Go through the records and give the number of lines that include "Archive", with nothing else.

→ PROVIDED MATERIAL
---------------

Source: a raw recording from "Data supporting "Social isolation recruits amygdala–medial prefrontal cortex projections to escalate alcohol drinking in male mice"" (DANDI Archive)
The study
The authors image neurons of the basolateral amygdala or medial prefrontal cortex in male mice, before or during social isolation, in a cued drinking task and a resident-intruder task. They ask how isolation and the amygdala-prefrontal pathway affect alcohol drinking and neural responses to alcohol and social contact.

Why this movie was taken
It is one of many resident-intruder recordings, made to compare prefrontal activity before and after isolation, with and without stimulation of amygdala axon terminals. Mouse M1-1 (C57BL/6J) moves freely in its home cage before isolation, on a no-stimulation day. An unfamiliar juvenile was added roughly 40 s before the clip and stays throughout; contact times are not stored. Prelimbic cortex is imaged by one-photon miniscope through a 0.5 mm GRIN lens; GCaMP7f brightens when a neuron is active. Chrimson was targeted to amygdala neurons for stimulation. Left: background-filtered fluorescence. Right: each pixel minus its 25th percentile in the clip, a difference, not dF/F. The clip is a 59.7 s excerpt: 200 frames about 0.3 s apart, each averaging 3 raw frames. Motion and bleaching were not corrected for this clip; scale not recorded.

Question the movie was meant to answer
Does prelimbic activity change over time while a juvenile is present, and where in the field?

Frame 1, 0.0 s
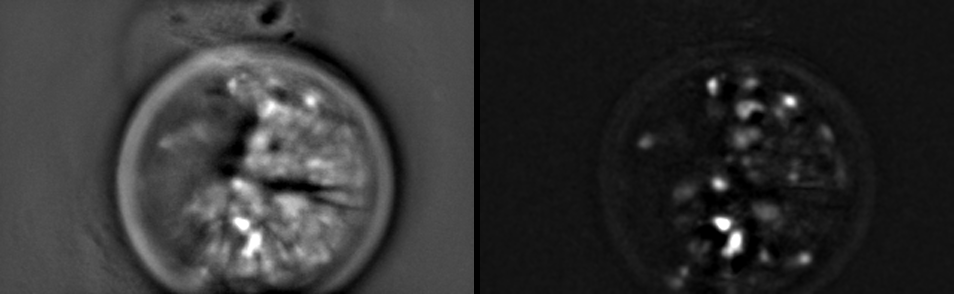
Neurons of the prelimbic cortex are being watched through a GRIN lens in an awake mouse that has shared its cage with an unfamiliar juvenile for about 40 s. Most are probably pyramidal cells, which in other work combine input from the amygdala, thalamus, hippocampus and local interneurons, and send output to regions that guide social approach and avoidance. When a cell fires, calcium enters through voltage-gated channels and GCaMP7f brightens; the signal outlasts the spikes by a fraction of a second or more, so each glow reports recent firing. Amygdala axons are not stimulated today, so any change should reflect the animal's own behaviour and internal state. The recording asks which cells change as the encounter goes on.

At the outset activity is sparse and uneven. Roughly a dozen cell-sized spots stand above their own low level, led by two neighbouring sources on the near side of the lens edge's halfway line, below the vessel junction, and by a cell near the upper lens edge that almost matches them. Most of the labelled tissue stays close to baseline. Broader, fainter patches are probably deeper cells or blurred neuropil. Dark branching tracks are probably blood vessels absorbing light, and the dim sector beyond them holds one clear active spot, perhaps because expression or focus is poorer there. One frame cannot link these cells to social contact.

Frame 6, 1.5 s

---------------

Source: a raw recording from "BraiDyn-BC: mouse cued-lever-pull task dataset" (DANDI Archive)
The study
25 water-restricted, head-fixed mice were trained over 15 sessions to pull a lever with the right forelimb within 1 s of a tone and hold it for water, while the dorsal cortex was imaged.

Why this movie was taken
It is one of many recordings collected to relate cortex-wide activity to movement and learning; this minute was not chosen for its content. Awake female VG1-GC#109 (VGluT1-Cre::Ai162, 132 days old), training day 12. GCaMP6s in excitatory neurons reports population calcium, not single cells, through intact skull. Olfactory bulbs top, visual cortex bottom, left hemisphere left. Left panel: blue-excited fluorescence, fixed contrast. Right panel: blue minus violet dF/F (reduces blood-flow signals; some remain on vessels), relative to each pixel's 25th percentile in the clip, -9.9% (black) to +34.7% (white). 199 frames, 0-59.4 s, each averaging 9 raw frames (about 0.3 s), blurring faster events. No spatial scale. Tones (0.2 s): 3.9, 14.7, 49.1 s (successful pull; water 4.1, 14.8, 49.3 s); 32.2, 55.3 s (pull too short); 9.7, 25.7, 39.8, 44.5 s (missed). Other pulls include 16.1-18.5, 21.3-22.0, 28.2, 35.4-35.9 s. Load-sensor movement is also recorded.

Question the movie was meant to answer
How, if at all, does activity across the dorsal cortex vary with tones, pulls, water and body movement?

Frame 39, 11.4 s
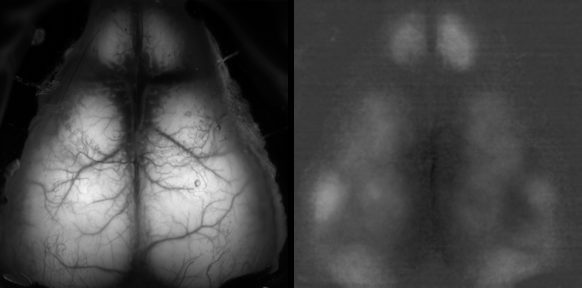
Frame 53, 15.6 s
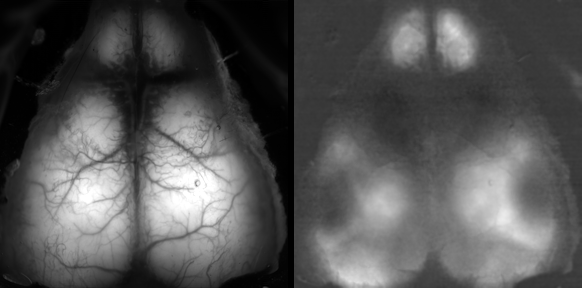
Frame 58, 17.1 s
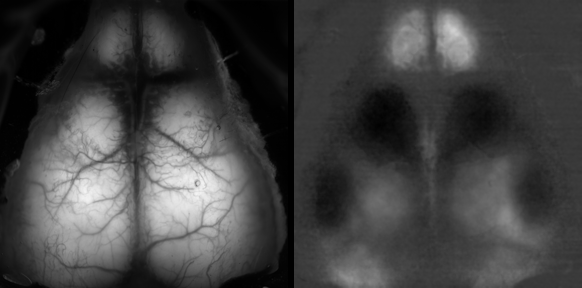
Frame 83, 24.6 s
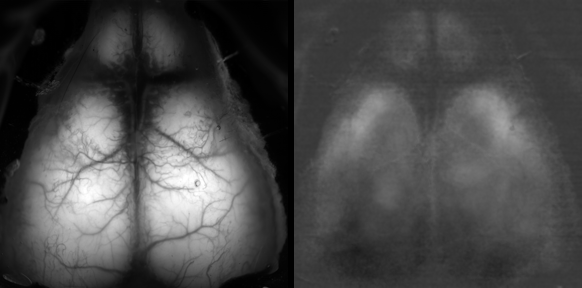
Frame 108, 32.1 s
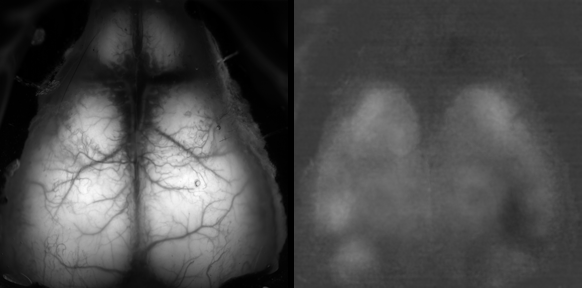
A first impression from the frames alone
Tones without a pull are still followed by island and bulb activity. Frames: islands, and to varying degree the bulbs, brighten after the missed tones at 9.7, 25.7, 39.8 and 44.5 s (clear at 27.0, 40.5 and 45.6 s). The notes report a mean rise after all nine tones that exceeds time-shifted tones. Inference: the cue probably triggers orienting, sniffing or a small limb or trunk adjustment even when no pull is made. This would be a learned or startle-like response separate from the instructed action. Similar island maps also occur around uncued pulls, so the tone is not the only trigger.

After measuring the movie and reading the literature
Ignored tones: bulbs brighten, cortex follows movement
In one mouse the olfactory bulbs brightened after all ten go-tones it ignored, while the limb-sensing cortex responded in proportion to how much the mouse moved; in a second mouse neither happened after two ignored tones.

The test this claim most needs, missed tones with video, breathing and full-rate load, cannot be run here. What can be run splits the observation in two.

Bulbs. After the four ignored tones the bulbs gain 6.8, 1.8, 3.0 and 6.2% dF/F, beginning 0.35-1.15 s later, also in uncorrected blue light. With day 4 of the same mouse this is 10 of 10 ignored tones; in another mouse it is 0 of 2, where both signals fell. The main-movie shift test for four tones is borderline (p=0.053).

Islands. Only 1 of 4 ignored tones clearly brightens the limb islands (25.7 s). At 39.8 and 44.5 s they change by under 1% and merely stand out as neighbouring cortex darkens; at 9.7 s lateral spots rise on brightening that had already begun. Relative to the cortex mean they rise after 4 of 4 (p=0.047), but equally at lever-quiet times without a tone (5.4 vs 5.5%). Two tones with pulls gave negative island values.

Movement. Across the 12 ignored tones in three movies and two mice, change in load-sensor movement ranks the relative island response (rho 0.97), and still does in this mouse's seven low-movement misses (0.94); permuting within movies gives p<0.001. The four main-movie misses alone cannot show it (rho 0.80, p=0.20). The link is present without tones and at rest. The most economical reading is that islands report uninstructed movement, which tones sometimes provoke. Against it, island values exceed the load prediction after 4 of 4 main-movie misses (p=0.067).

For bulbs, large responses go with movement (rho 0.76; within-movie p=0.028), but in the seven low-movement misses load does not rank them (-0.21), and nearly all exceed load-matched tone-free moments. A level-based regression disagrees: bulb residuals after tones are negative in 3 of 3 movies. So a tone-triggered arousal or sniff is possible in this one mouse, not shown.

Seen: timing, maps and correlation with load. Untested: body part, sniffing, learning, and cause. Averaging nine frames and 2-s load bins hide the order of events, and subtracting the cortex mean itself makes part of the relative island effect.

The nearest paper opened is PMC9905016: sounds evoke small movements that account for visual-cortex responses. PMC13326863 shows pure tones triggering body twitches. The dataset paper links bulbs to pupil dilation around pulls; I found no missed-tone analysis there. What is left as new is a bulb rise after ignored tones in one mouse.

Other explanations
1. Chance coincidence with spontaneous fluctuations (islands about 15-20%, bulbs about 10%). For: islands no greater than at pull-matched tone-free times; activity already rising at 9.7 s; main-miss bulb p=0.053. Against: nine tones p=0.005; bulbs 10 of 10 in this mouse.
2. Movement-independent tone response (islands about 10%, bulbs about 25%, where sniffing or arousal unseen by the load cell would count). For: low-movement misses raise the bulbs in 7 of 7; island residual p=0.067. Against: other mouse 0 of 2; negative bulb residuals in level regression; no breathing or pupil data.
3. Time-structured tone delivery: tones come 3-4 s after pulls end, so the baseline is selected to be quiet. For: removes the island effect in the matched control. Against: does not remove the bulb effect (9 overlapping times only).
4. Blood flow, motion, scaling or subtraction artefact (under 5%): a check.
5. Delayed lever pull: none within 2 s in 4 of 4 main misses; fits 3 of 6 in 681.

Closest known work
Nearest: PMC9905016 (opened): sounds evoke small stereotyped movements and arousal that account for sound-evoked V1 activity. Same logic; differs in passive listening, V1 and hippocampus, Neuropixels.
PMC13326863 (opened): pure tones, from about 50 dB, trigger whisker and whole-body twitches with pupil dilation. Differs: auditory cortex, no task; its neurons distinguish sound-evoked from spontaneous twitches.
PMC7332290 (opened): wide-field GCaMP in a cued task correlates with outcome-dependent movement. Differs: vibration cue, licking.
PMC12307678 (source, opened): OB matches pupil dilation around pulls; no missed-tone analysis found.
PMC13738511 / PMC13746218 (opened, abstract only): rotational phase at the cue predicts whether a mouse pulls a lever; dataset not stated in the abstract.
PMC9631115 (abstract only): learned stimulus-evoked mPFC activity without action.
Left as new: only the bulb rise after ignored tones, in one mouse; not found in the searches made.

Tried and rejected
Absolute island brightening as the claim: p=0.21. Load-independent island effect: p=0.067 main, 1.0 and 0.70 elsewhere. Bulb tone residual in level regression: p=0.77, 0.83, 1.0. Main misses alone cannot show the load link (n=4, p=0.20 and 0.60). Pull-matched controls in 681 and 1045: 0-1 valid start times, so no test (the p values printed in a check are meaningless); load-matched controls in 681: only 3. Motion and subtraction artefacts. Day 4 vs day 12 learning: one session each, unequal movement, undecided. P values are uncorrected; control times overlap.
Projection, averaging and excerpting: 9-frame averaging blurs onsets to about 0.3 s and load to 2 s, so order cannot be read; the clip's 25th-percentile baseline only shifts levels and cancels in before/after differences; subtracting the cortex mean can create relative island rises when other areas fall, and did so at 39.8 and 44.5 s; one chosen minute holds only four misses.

---------------

→ TASK SOLUTION
2